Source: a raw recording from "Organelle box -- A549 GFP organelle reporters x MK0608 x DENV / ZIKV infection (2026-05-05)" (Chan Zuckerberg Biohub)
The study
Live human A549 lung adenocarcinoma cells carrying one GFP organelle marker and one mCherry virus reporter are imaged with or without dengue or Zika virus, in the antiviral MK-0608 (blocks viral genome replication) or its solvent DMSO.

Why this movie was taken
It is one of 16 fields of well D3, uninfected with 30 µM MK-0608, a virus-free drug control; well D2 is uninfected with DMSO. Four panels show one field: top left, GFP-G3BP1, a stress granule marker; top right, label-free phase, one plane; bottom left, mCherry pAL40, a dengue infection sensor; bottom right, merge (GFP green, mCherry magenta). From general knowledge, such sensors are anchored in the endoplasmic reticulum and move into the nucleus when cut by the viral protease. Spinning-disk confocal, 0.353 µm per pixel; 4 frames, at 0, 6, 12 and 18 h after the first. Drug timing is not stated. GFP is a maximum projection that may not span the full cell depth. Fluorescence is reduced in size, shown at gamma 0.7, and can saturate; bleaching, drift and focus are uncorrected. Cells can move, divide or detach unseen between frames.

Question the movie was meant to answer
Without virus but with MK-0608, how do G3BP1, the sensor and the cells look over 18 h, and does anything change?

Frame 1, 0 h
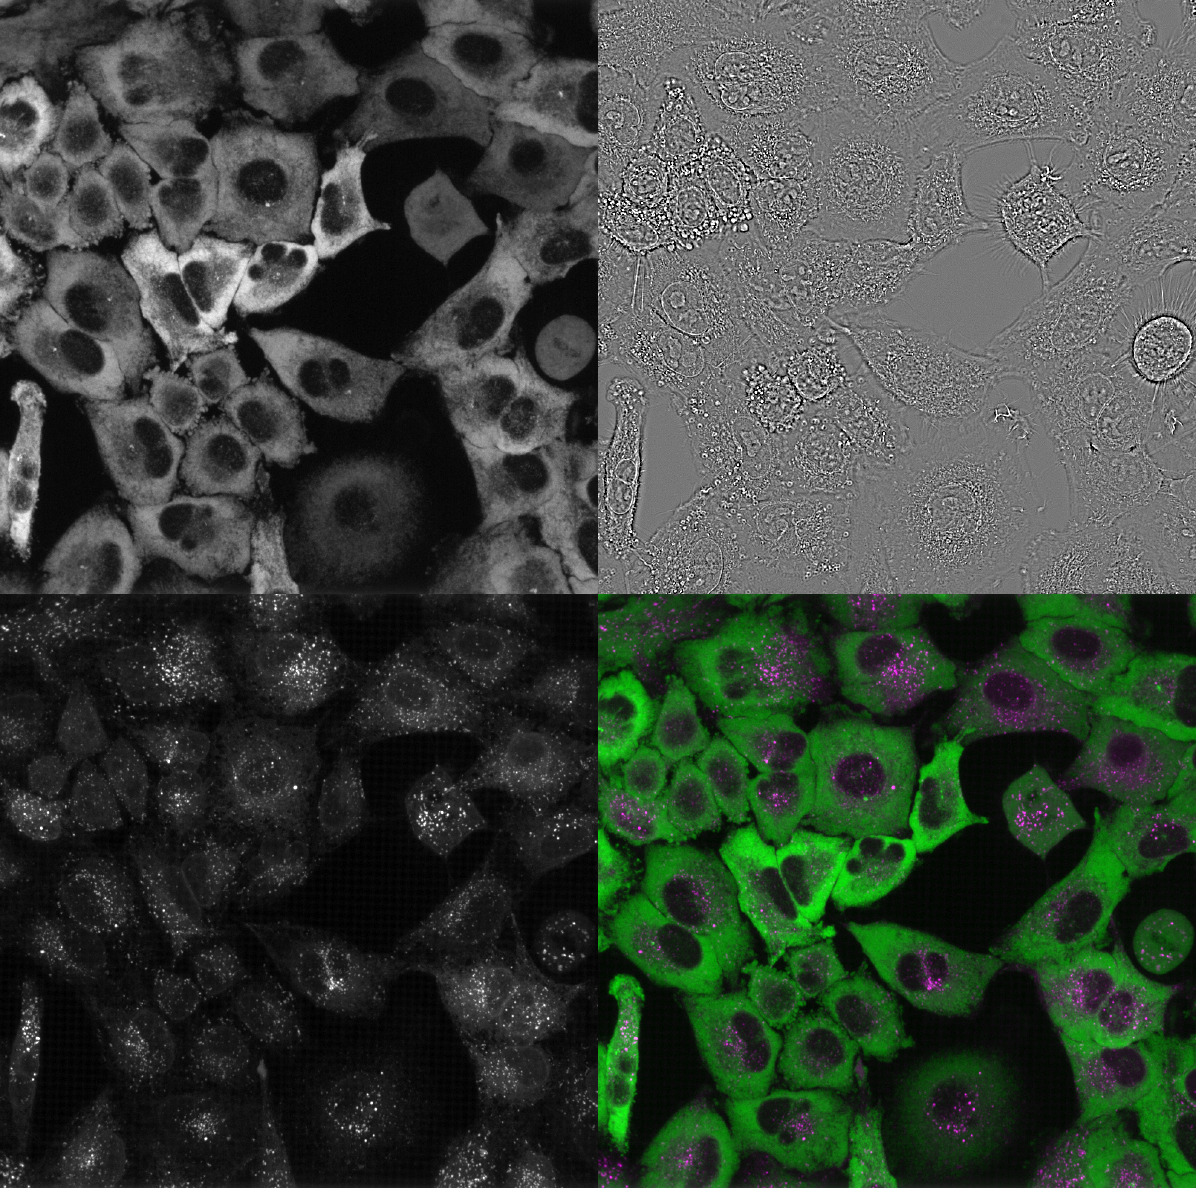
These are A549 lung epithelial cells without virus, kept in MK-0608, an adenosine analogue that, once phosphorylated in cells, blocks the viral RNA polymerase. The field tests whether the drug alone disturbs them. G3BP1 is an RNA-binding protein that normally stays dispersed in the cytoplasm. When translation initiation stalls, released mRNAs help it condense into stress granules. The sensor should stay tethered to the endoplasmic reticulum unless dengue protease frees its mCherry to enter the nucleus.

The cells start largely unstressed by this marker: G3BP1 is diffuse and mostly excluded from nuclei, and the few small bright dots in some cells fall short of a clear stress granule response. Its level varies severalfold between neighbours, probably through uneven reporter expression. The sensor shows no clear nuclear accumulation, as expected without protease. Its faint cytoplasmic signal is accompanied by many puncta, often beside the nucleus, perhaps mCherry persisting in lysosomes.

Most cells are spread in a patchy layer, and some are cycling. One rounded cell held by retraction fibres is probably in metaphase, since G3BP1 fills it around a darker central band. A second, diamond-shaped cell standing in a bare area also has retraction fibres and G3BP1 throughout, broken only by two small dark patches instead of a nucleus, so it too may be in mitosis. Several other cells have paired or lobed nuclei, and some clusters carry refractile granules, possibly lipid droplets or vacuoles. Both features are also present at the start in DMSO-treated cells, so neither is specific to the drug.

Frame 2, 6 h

-*-*-

• **EXERCISE OBJECTIVE**: Your copy should be the entries retyped exactly, with no images in it.

• **RESPONSE AREA**:
Source: a raw recording from "Organelle box -- A549 GFP organelle reporters x MK0608 x DENV / ZIKV infection (2026-05-05)" (Chan Zuckerberg Biohub)
The study
Live human A549 lung adenocarcinoma cells carrying one GFP organelle marker and one mCherry virus reporter are imaged with or without dengue or Zika virus, in the antiviral MK-0608 (blocks viral genome replication) or its solvent DMSO.

Why this movie was taken
It is one of 16 fields of well D3, uninfected with 30 µM MK-0608, a virus-free drug control; well D2 is uninfected with DMSO. Four panels show one field: top left, GFP-G3BP1, a stress granule marker; top right, label-free phase, one plane; bottom left, mCherry pAL40, a dengue infection sensor; bottom right, merge (GFP green, mCherry magenta). From general knowledge, such sensors are anchored in the endoplasmic reticulum and move into the nucleus when cut by the viral protease. Spinning-disk confocal, 0.353 µm per pixel; 4 frames, at 0, 6, 12 and 18 h after the first. Drug timing is not stated. GFP is a maximum projection that may not span the full cell depth. Fluorescence is reduced in size, shown at gamma 0.7, and can saturate; bleaching, drift and focus are uncorrected. Cells can move, divide or detach unseen between frames.

Question the movie was meant to answer
Without virus but with MK-0608, how do G3BP1, the sensor and the cells look over 18 h, and does anything change?

Frame 1, 0 h
These are A549 lung epithelial cells without virus, kept in MK-0608, an adenosine analogue that, once phosphorylated in cells, blocks the viral RNA polymerase. The field tests whether the drug alone disturbs them. G3BP1 is an RNA-binding protein that normally stays dispersed in the cytoplasm. When translation initiation stalls, released mRNAs help it condense into stress granules. The sensor should stay tethered to the endoplasmic reticulum unless dengue protease frees its mCherry to enter the nucleus.

The cells start largely unstressed by this marker: G3BP1 is diffuse and mostly excluded from nuclei, and the few small bright dots in some cells fall short of a clear stress granule response. Its level varies severalfold between neighbours, probably through uneven reporter expression. The sensor shows no clear nuclear accumulation, as expected without protease. Its faint cytoplasmic signal is accompanied by many puncta, often beside the nucleus, perhaps mCherry persisting in lysosomes.

Most cells are spread in a patchy layer, and some are cycling. One rounded cell held by retraction fibres is probably in metaphase, since G3BP1 fills it around a darker central band. A second, diamond-shaped cell standing in a bare area also has retraction fibres and G3BP1 throughout, broken only by two small dark patches instead of a nucleus, so it too may be in mitosis. Several other cells have paired or lobed nuclei, and some clusters carry refractile granules, possibly lipid droplets or vacuoles. Both features are also present at the start in DMSO-treated cells, so neither is specific to the drug.

Frame 2, 6 h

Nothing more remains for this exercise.